BEGIN INPUT FOR THIS TASK

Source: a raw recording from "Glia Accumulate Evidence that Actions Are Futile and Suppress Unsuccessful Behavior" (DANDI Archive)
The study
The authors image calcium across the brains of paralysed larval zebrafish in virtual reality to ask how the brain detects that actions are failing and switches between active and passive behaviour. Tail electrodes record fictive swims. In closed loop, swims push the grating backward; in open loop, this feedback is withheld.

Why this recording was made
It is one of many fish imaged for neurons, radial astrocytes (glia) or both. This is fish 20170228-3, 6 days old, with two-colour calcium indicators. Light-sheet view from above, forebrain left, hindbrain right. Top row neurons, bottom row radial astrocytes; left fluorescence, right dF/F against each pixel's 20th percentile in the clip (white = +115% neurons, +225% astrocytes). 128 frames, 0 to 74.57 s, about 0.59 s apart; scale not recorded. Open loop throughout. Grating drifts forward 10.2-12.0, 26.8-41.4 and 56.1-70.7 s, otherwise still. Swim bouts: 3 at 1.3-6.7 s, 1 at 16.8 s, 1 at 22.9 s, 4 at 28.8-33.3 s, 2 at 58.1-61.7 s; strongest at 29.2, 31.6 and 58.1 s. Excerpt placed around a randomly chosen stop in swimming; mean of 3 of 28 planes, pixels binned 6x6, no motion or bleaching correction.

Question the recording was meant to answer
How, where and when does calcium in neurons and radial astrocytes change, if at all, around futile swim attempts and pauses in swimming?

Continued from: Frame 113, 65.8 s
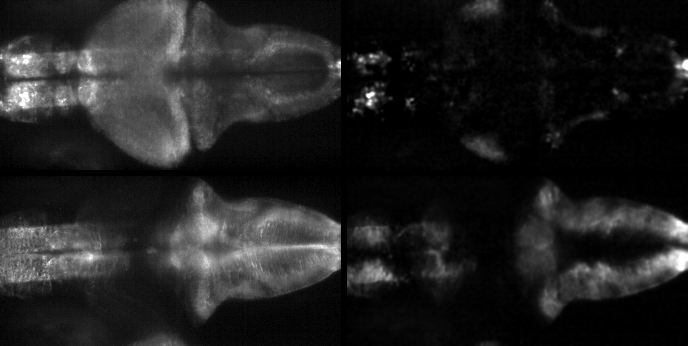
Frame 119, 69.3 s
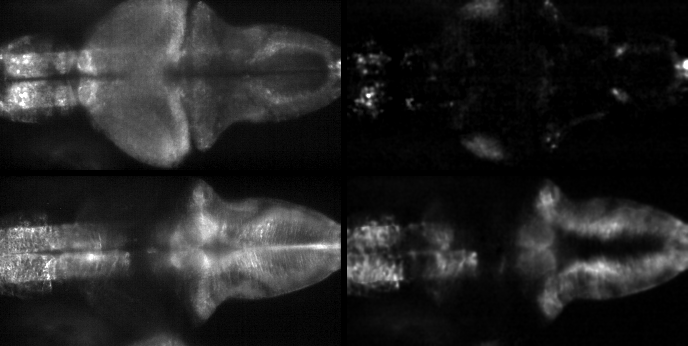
The hindbrain's radial astrocytes repeat the turnover of the first response: their oldest calcium is being cleared while the proximal parts of their processes are still filling. The caudal ends, brightest at 65.8 s, dim steadily, and the outer margin softens. The striated inner edge brightens, narrowing the dark core, and faint signal begins to bridge the two sides caudally. This moving peak fits release progressing toward the midline, with slower proximal kinetics as an alternative. The repeat is not uniform: the lateral cerebellar patches level off at roughly half their first height, while the inner mid-hindbrain matches its own. The cerebellar glia may still be refractory or may receive less drive.

Glia in the forebrain and at the rostral tectal border keep rising as forebrain neurons dim, further evidence against bleed-through. Their straight caudal borders match the resting fluorescence, so they probably mark a labelling or imaging limit rather than a limit to the response.

The fish remains passive under drift, which still holds the lateral tectum active. The curved lateral hindbrain neuronal bands weaken to about half of their strength at 64 s but are still visible at 69.3 s, while the paired medullary clusters keep climbing. The bands therefore follow early passivity most strongly without ending with it.

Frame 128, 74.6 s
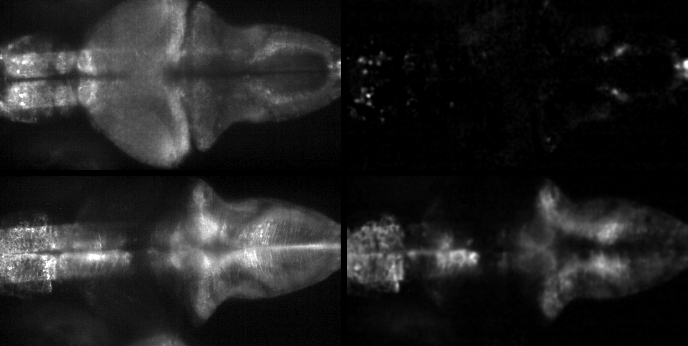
The hindbrain's radial astrocytes pass from filling into recovery, again unevenly. Calcium drains fastest from the caudal ends, nearly dim by 74.6 s, and from the outer margin, while at mid-hindbrain the inner ends of the processes stay bright and keep advancing. Signal beside the midline there is still climbing at the end of the clip, to about twice the highest level of the first cycle, so calcium comes nearer the cell bodies this time, perhaps because the processes were not fully reset. Distal stores probably release and clear first, as after the first swim series. The lateral cerebellar patches fade slowly, forebrain glia begin to decline, and the paramedian tectal focus, strongest on one side, sharpens by 71.0 s and persists, again late.

The drift ends at 70.7 s, and the lateral tectal neuropil is almost dark by 72.8 s, matching its earlier dependence on motion. The curved lateral hindbrain bands drop at the same time, then patches on both sides flicker back around 74 s without a bout, like earlier spontaneous activity. The paired medullary clusters stop climbing, one holding and one dimming slightly, and neurons near the spinal cord stay active.

Two strong, futile series were each followed by a glial rise, inward spread and a pause, but with the grating now still, continued passivity no longer tests glial suppression.

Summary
In this larval brain, visual motion drives the tectum, motor circuits turn that drive into swimming, and radial astrocytes respond on a slower timescale. A brief drift (10.2-12.0 s) lit the tectum, and faintly a pair of medullary clusters, without swimming or a glial response. Three early bouts and the 16.8 s bout, made with the grating still, also failed to recruit hindbrain glia visibly. Sustained drift from 26.8 s evoked strong futile bouts and bright cerebellar, hindbrain and forebrain neurons by 30.5 s. From about 31.7 s, astrocyte calcium rose bilaterally in the lateral hindbrain, and swimming stopped after 33.3 s while drift continued. The signal spread inward (36.4 s), with forebrain and rostral tectal glia rising later, and was still fading at 54.0 s. During the second long drift, bouts at 58.1-61.7 s were followed by a similar glial cycle from about 61.1 s, about half as strong in the lateral cerebellum but reaching nearer the midline at mid-hindbrain. Lateral hindbrain neuronal bands switched on straight after the last bout both times and weakened through the pause; medullary clusters climbed for as long as drift continued. Glial calcium was only partly recovered at 74.6 s.

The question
Partly answered. Timing and place are clear: motor-region neurons brighten with strong futile bouts and mostly fade within seconds, whereas hindbrain astrocytes rise about 3 s after the first strong bout, laterally first, and stay elevated for 20 s or more (31.7-54.0 s; repeated from 61.1 s). Two neuronal groups are active during the pauses: lateral hindbrain bands (from 34.1 s and 62.2 s) and medullary clusters (from about 36 s and 64.6 s). Drift alone (10.6-13.5 s) and the early still-grating bouts gave no comparable glial rise. Causation is unresolved. There are only two strong series, no closed-loop comparison and no manipulation, so effort cannot be separated from failure. The second glial rise began around or before the last bout, which permits suppression but does not show it.

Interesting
1. Astrocyte calcium starts in the lateral rim and moves toward the midline over several seconds, while outer and caudal parts clear first (36.4, 74.6 s). Distal processes may receive the drive and pass calcium inward, as mouse astrocytes can (PMC11089000). The pattern is repeated; the mechanism is uncertain. Faster imaging of sparsely labelled single astrocytes, with store release blocked, would test it.

2. Lateral hindbrain bands and medullary clusters behave differently (34.6, 41.7 s). The bands, which appear as swimming ends, fit the swim-suppressing lateral medulla (PMC12265949). The clusters ramp under drift without swimming, rose weakly before glia did (12.3, 58.1 s) and decline or level off once drift stops, so they may store visual motion rather than sustain passivity. I am confident of the timing, not the identities. Transmitter markers, and drift pulses with and without glial silencing, could separate these.

3. Glia recover and repeat unevenly: the caudal hindbrain clears early, while the lateral cerebellar patches fade slowly (54.0 s) and respond at about half strength the second time (69.3 s). Regional noradrenergic input, calcium clearance or refractoriness may differ. I am moderately sure, since dF/F depends on resting fluorescence. Uniform optogenetic activation of astrocytes, repeated at set intervals with noradrenaline-sensor imaging, would distinguish them.

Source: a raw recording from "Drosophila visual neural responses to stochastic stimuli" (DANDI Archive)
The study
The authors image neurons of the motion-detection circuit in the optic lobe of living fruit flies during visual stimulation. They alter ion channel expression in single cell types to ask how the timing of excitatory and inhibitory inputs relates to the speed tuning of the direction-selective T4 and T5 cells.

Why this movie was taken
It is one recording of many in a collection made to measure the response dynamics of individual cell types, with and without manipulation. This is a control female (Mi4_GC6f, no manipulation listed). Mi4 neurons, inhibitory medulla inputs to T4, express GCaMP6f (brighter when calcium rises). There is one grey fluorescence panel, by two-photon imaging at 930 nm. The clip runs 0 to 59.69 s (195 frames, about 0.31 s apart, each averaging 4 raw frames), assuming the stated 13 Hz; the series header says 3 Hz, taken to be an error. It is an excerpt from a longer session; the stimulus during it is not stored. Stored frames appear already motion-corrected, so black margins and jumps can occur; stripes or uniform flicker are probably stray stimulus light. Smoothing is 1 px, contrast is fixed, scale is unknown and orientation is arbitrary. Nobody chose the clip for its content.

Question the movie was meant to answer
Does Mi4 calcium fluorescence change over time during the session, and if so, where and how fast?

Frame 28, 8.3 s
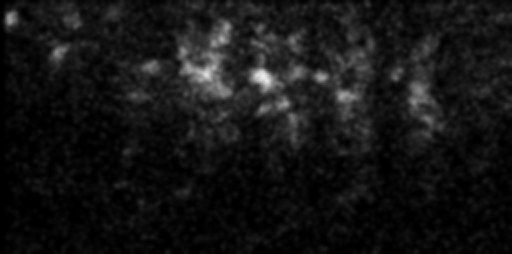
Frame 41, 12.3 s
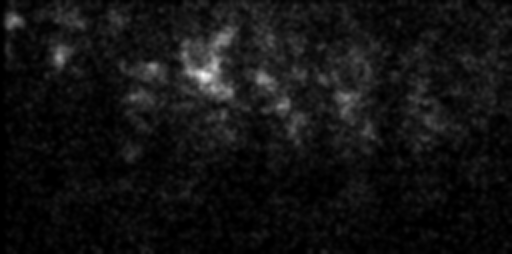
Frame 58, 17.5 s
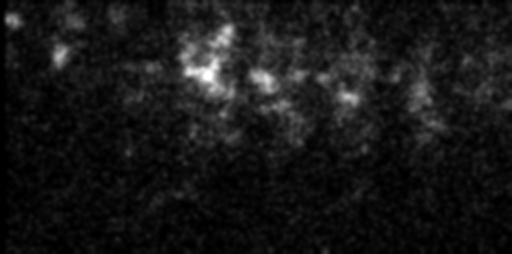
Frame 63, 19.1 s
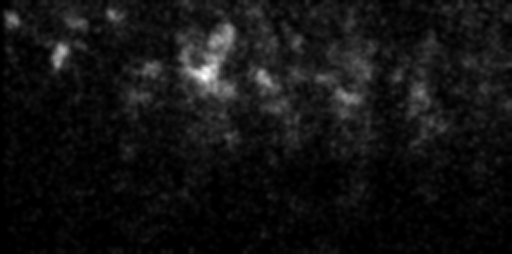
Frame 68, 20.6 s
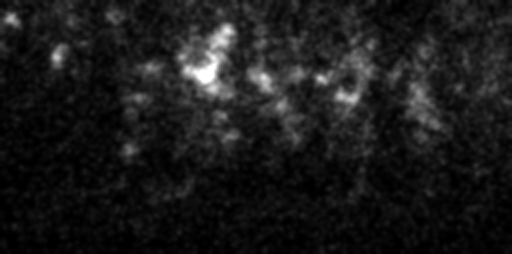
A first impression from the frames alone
Small processes beneath the fork appear to follow the ten-second band cycle although the fork does not. Faint spots recur at nearly the same two places below the fork in many band-high frames (10.2, 17.5, 18.5, 20.6, 22.2, 27.4, 28.9, 30.5, 48.0 s; one of them at 40.0 and 51.1 s). They are absent or much weaker in most band-low frames (2.5, 4.9, 13.5, 15.1, 33.8, 44.3, 52.6, 56.0 s). The notes treat the whole forked column as outside the cycle. If the spots really cycle, that column probably does receive the shared drive. The fork would then be a different cell, layer or compartment with its own activity, or would have too high a baseline to show modulation. A focus shift locked to the cycle is the main alternative: faint spots also appear at 16.9, 23.7 and 45.8 s.

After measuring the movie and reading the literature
Faint spots and part of fork share cycle
In one living fly, two faint spots beneath a bright forked nerve process brighten about every ten seconds along with their neighbours, but so does at least part of the fork, so the picture is of one column taking part unevenly rather than a cycling part and a silent part.

Mi4 cells are inhibitory columnar neurons that feed T4; electron microscopy shows each confined to one column (PMC5435463). In this control fly a band of labelled processes brightens every ten seconds. The first reader proposed that two faint spots below a bright fork follow the cycle while the fork does not, making the fork a separate cell or compartment, or too bright to show modulation.

Several tests that would settle this cannot be run: there is no structural marker, axial position, single-cell label or stimulus log, and the clip holds six cycles from one fly.

The contrast with the fork came out against the reader. With diffuse column light removed, two of four fork parts, tip (13.6%) and tail (7.1%), have a clear ten-second component. The stem and left arm do not, but both correlate weakly with the band, and the arm reaches 8.8% once displacement is regressed out. The fork takes part unevenly.

The spots themselves hold up: both carry 25-28% modulation and are brighter at band-high in six of six cycles, the upper one marginally by the strictest null (p = 0.047). The flare at 20-24.5 s does not explain it. They are not unusual: half of brightness-matched regions follow the band as closely. The listed frames were the better examples.

Focus remains the chief doubt. The image moves with the cycle, and fork-core sharpness falls slightly as the band rises. Yet with displacement and these proxies regressed out, the spots keep 25-27%, and the off-cycle displacement slope predicts a change of the wrong sign. A neighbouring chain that seemed to dim in antiphase proved unreliable. Averaging four raw frames passes only 2-4% of frequencies that could alias to this period.

Whether spots and fork are one cell is undecided. They share activity beyond the band with the fork tail (0.37, 0.50), unlike nearby varicosities, but less without the flare (0.26, 0.29). High baseline does not generally suppress modulation, though it could hide some in the stem.

Three of five other movies show a similar leading period, one is motion-confounded and one nearly lacks it. A stimulus schedule is the likely cause, by inference only. The nearest work opened reports layer-dependent calcium response amplitude in columnar C2/C3 cells (PMC13211874); what is left here is one uneven Mi4-labelled column. The source paper could not be opened. The finding is a modest correction to the notes: the forked column does take part in the cycle.

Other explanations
1. Cycle-locked axial shift as the main cause, about 15%. For: lateral motion locked to the cycle; fork-core sharpness covaries with the band. Against: spot amplitude survives displacement and focus proxies; fork pattern similarity does not vary with the band (r = -0.09, p = 0.51). An adjacent chain that dims at band-high looked like focus evidence, but it is not reliable (p = 0.44) and its correlation vanishes after displacement regression (r = 0.02).
2. Bleed-through from fork or neuropil as the whole cause, about 5%. For: diffuse column light cycles by 9 raw units. Against: after subtraction the spots keep 34 and 28; 11-14% remains after regressing out stem and tip.
3. Spots and fork are different cells, about 25% (compatible with the main explanation). For: unequal cycle amplitude; without the flare spot-stem correlation given the band is only 0.10-0.11. Against: spots correlate with the fork tail given the band (0.37, 0.50; 0.26, 0.29 without the flare) while neighbouring varicosities are near zero. Not decided.
4. High resting brightness hides the fork's modulation, about 15% for stem and arm. For: the stem's absolute amplitude (9 raw, CI -21 to 38) overlaps the spots'. Against, for the whole fork: the bright tip cycles clearly; brightness barely predicts relative amplitude (Spearman -0.13 here, 0.01-0.06 in three other movies).
5. Stray light or chance, below 3%: background r = 0.02.

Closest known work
Nearest: PMC13211874 (opened by passages). GCaMP6f in columnar C2/C3 neurons; flash responses were larger in medulla layer M1 than in other layers. Same: unequal calcium amplitude between arbors of a columnar visual cell type. Differs: C2/C3 not Mi4, known flashes, no ten-second cycle. Left as new: only one uneven Mi4-labelled column in one fly.
PMC8891015 (opened by passages): Mi4 membrane potential follows luminance positively. Same: Mi4 is stimulus driven. Differs: voltage, no subcellular comparison.
PMC5435463 (opened by passages): Mi4 is unicolumnar with arbors in M10 and/or other layers. Same: makes one-cell, several-depth spots plausible. Differs: anatomy only.
PMC8371135, PMC11450186 (abstract openings only): contrast opponency and luminance gain control; related physiology only.

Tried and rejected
Spots as noise: unlikely by two nulls, 6 of 6 cycles and frequency ranking, though the upper spot is marginal by random phase (p = 0.047).
Carried by the 20-24.5 s flare: rejected.
Lateral displacement as cause: rejected.
Fork wholly outside the cycle: rejected. My own first wording, stem and left arm flat: withdrawn after a check.
Antiphase chain: seen in the 10-s fit but not reliable against random phase, and gone after displacement regression.
High baseline as a general rule: not supported.
Lag of the fork column behind the band: bootstrap intervals overlap for most structures, no claim.
Cycle phase between movies: not attempted, period error too large.
The first multi-trace script failed on a library argument and was rerun.

END INPUT FOR THIS TASK

**INSTRUCTIONS FOR THE TASK:**
Print exactly the lines above that run from the one with "Why this movie was taken" down to the one with "Frame 68, 20.6 s", and omit the pictures.

**TASK ANSWER:**
Why this movie was taken
It is one recording of many in a collection made to measure the response dynamics of individual cell types, with and without manipulation. This is a control female (Mi4_GC6f, no manipulation listed). Mi4 neurons, inhibitory medulla inputs to T4, express GCaMP6f (brighter when calcium rises). There is one grey fluorescence panel, by two-photon imaging at 930 nm. The clip runs 0 to 59.69 s (195 frames, about 0.31 s apart, each averaging 4 raw frames), assuming the stated 13 Hz; the series header says 3 Hz, taken to be an error. It is an excerpt from a longer session; the stimulus during it is not stored. Stored frames appear already motion-corrected, so black margins and jumps can occur; stripes or uniform flicker are probably stray stimulus light. Smoothing is 1 px, contrast is fixed, scale is unknown and orientation is arbitrary. Nobody chose the clip for its content.

Question the movie was meant to answer
Does Mi4 calcium fluorescence change over time during the session, and if so, where and how fast?

Frame 28, 8.3 s
Frame 41, 12.3 s
Frame 58, 17.5 s
Frame 63, 19.1 s
Frame 68, 20.6 s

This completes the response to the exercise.